To a great extent, our attention creates our reality.  Pause for a moment to look around you. Where are you and where have you been focusing your attention—on your cell phone or in restlessness, impatience, worry, planning, regret, or self-criticism?

 

If you'd like to join me in a brief meditation, close your eyes, take a deep mindful breath and slowly release it.

Breathing in, notice the air filling your lungs.

Breathing out, notice the air releasing.

Breathing in, notice your body relaxing.

Breathing out, as your mind becomes more still.

 

Now gently open your eyes and look around. Focus your attention on something beautiful—the tree outside your window, a photo of a friend, your beloved dog or cat, the light that fills your room, or something else.

Breathing in gratitude, breathing out peace.

 

I wish you joy in the present moment.

 

References

[1] Lao-Tzu, Tao Te Ching. Chapter 33. Diane Dreher's translation.

 
[2] Robbins, D. J. (2022). Tazria: The Circle Keeps Turning.
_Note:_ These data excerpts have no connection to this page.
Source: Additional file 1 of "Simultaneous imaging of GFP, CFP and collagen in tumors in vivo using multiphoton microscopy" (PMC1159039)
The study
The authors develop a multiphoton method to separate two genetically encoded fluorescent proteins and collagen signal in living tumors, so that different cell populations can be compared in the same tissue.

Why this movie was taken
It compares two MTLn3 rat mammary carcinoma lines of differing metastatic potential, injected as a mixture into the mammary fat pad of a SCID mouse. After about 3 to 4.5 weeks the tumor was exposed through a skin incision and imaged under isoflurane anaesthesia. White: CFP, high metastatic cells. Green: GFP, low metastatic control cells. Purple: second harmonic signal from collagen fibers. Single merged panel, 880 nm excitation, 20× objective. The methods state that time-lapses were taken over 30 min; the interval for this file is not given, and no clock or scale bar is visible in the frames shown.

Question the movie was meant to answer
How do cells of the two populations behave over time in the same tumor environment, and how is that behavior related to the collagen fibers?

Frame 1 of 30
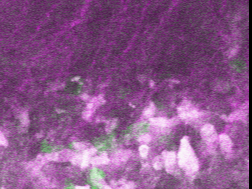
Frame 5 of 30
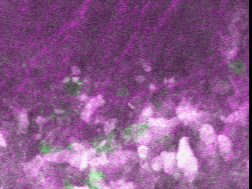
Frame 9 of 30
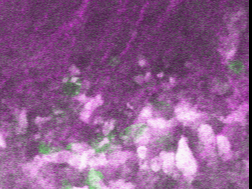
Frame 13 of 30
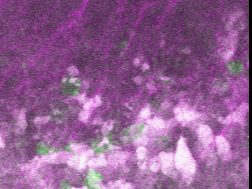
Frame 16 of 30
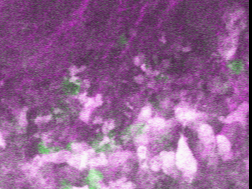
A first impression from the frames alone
Small CFP bodies seem to emerge from the margins of large CFP cells at two sites. Seen: a narrow CFP extension grows at the apex of one large cell (frames 2-3), then a small separate body lies beyond it (frames 4-5) and moves on. A similar projection followed by a separate body occurs at a second CFP cluster around frames 24-25. The parent masses keep their position and rough size. Inference: the bodies could be whole cells squeezing out, leukocytes that were lying against or over carcinoma cells and took up fluorescent material, or motile fragments pinched from carcinoma cells. Known: carcinoma cells can shed large cytoplasmic vesicles, and phagocytes take up tumor material. A fragment origin would be unusual, and it changes what the moving CFP signal means for comparing the two lines.

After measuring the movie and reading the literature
Small bright bodies leave big tumor cell masses
At two places in one movie of a living mouse tumor, a small glowing body about 7 micrometres wide appears beside a large glowing tumor mass as if it had come out of it, but the movie cannot show whether it is a whole cell crawling out, a cell rising into view, a host cell carrying tumor material, or a fragment.

What would settle this claim is a nuclear label, a z-series and a host-cell label, and none can be had from this file. The one control that could be run, whether new bodies appear near bright masses more than chance predicts, was not significant: 5 of 13 or 4 of 9 persistent appearances against 18% of the area, P about 0.06.

The observation itself holds at 2 of 2 sites. At the first, a bright mass has a narrow tip in frame 2, an elongated body just beyond it in frame 3, and a detached body moving up the field in frames 4 to 6. A weak bridge of signal in frame 3 gives way to a gap in frame 4. At the second, a bulge and a faint one-frame projection precede a separate body in frame 24, which then stalls. Here the evidence is poorer: no bridge in frame 24, the bulge outlasts the body's appearance, and the whole field is dimming. The bodies stand 7 to 15 background SDs above noise.

Several measurements limit what can be said. The first body cannot be followed with confidence past frame 7, and the idea that it follows a leader rests on weak links. The bodies measure about 5 to 7.5 um (scale inferred from Figure 4A), smaller than the carcinoma cells of Figure 3. Parent signal loss and colour do not discriminate.

I still think whole cells crawling off the mass are most likely, about 50%, and mainly for the first site. Similar-sized movers leave CFP groups in 1 of 2 other movies, Additional file 3, and the paper outlines movers there as cells. It also reports that motile cells often follow the same path. Entry from another plane (20%), host leukocytes with tumor material (20%) and fragments (10%) remain.

The source shows stills of this movie in Figure 4A but does not discuss the separation step or the identity of small bodies. CFP vesicles up to 2.5 um leaving carcinoma cells in living mammary tumors are published (PMC4448148), as are motile nucleus-free bodies averaging 10 um, including in zebrafish (PMC11906356). What is left here is a two-site description without a cause.

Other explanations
(a) Cell entering the focal plane beside the mass, about 20% (raised). FOR: 8 of 13 or 5 of 9 persistent appearances lie away from masses, and the near-mass excess is not significant; site 2 has no bridge, a bulge that outlasts the body's appearance, and a brightness/focus excursion. AGAINST: at site 1 a weak bridge and an elongated body precede separation. Better for site 2 than site 1.
(b) Host leukocyte that took up CFP material, about 20%. FOR: size; SCID mice keep myeloid cells (established knowledge); Gr1+ and F4/80+ cells take up tumor EV cargo in B16 tumors (PMC4448148). AGAINST: colour close to parent 2, though merged display colour cannot exclude uptake or autofluorescence. No host marker.
(c) Fragment pinched from a carcinoma cell, about 10%. FOR: projection-then-separation order, small size; motile nucleus-free bodies of about 10 um exist (PMC11906356). AGAINST: no proven continuity in 2 of 2 sites; no measurable parent loss, although that test cannot separate a fragment from an overlying cell.
(d) Noise or drift making the bodies themselves: excluded for the bodies in frames 3-6 and 24-30 (peaks 7-15 SD). Not excluded for the faint projection of frame 23 as a real link (band-pass 16, about 4 SD, one frame).

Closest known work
Nearest opened: PMC1159039 (source): motile CFP cells and same-path following in this movie. Left as new: only the description of a separation step at two sites, with identity unknown.
PMC4448148 (opened in passages): intravital imaging of CFP-marked MDA-MB-231 mammary tumors releasing EVs of 2.5 um and smaller; in B16 tumors, neutrophils and macrophages take up EV cargo. Same: CFP bodies leaving carcinoma cells in a live mammary tumor. Differs: several times smaller, release is identified.
PMC11906356 (opened in passages): blebbisomes, average 10 um and up to 20 um, motile, no definable nucleus; released by melanoma cells in 3D collagen and in zebrafish embryos, and isolated from mouse bone marrow. Same: size range, motility. Differs: nucleus and organelles tested; not seen in a mouse mammary tumor in the passages read.
PMC12540046 (opened in passages): commentary on the same.
PMC8234170 (opened in passages): MTLn3 cells and macrophages in alternating streams on thin fibers. Same: cell line, files. Differs: whole cells, no emergence.
PMC6555099 (opened in passages): review; monocytes engulf tumor material in lung capillaries.
PMC3496141 (opened in passages): macrophages and invasion in mammary tumors; nothing on emergence in the passages read.
PMC4484459 (abstract only): large oncosomes, 1-10 um.

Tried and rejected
Leader-follower stream as firm evidence: withdrawn, links break at frames 2 and 8. Near-mass excess of appearances: not significant; a first low-threshold version failed its inverted control and was discarded, stricter thresholds passed. Parent photometry: swamped by brightness changes, and cannot separate a fragment from an overlying cell. Colour ratio: not diagnostic. Size of the mover above the green cell: failed, merged with neighbours. Searches for motile tumor fragments or cytoplasts and for tumor-labelled myeloid cells in mammary tumors: no direct match.

In M. Strassfeld (Ed.). Torah without End, pp. 54-55. Teaneck, NJ: Ben Yehuda Press.

 
[3] Frankl, V.E. (1984). Man's Search for Meaning. New York, NY: Washington Square Press. Originally published in 1959. Quote on page 86.

 
[4] Rozin, P., & Royzman, E. B. (2001). Negativity bias, negativity dominance, and contagion. Personality and Social Psychology Review, 5, 296-320.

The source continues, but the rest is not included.